AIM OF THE TASK:
Please find every line below that includes "meant" and report how many there are. Nothing else is needed.
==================================================
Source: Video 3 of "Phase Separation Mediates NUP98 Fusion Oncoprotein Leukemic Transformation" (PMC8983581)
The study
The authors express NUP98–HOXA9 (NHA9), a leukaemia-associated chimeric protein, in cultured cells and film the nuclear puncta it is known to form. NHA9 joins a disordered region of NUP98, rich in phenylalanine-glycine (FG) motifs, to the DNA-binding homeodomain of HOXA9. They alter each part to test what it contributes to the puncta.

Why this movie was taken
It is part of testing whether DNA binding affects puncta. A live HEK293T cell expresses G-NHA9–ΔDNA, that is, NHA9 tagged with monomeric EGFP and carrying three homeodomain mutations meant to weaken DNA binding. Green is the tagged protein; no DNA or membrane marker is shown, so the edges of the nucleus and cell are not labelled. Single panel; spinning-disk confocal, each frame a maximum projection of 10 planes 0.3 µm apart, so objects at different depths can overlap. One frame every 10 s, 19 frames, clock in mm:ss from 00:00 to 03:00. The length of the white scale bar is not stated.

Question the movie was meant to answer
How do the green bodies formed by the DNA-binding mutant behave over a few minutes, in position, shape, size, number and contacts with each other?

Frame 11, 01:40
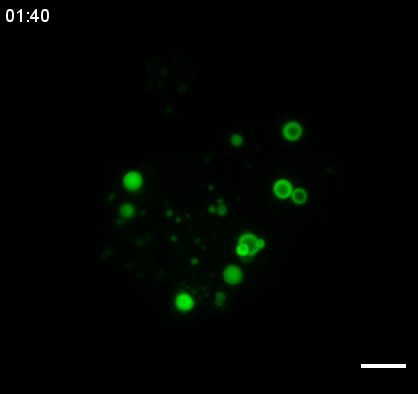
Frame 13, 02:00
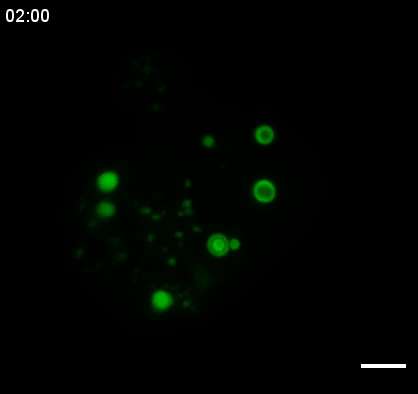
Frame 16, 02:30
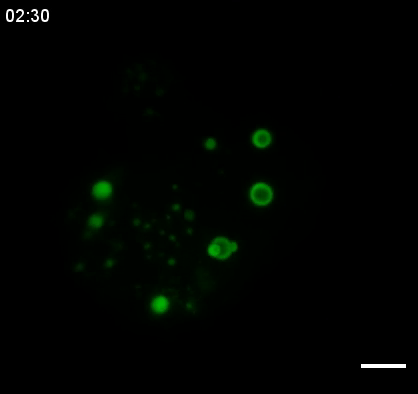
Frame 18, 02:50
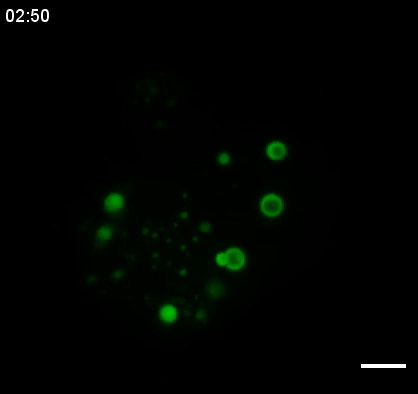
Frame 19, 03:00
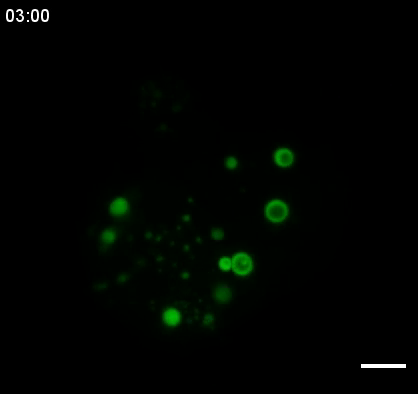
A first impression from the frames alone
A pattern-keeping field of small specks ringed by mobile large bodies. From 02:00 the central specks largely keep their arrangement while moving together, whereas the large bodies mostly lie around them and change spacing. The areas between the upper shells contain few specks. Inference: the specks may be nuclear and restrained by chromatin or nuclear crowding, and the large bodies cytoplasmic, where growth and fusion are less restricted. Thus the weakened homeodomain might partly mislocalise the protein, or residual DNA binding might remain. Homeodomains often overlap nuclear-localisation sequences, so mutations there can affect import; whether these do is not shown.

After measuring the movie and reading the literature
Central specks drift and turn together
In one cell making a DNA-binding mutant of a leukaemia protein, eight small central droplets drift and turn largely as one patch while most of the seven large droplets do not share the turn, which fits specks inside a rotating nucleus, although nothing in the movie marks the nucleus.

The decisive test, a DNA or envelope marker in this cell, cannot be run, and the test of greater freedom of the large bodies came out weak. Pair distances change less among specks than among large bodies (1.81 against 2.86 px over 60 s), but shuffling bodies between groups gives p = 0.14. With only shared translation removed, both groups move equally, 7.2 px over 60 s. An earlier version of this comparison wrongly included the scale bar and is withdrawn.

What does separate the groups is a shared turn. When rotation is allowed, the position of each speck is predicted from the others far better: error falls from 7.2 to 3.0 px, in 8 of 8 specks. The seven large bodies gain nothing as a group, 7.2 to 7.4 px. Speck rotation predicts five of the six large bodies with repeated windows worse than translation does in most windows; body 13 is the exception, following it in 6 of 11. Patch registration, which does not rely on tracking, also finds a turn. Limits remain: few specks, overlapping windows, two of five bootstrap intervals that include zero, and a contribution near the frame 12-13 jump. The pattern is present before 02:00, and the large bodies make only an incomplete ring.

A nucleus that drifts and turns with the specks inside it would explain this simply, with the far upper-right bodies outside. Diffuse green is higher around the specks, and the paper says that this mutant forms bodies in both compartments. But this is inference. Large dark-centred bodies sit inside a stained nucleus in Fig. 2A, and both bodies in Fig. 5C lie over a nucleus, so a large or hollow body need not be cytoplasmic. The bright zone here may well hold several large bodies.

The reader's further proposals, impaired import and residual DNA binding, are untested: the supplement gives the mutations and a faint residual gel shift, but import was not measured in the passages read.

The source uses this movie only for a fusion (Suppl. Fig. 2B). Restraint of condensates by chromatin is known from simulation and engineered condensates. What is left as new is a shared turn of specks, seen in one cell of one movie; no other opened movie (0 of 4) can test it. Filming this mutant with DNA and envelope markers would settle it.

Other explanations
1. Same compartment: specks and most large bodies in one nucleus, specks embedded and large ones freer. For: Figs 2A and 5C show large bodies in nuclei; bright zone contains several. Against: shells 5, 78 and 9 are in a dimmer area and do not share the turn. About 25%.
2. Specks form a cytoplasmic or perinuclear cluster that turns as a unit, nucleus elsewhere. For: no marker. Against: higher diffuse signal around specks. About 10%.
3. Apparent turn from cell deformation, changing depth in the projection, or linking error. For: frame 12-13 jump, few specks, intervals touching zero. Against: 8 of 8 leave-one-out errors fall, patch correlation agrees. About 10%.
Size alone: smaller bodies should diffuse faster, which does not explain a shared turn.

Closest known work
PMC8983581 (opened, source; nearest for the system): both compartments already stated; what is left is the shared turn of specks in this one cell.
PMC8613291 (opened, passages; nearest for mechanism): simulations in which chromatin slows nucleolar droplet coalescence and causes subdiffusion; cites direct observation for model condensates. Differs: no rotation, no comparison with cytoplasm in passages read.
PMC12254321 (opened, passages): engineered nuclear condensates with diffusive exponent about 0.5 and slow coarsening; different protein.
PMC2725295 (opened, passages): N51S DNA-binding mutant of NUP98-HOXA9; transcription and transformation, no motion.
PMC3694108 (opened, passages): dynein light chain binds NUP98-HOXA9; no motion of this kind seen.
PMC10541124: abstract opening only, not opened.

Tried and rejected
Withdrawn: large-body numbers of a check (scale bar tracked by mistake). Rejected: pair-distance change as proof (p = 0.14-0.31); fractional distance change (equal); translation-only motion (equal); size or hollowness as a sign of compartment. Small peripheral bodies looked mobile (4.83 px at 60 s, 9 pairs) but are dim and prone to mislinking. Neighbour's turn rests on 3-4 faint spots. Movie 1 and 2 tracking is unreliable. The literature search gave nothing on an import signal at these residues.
==================================================
RESPONSE TO THIS TASK:
2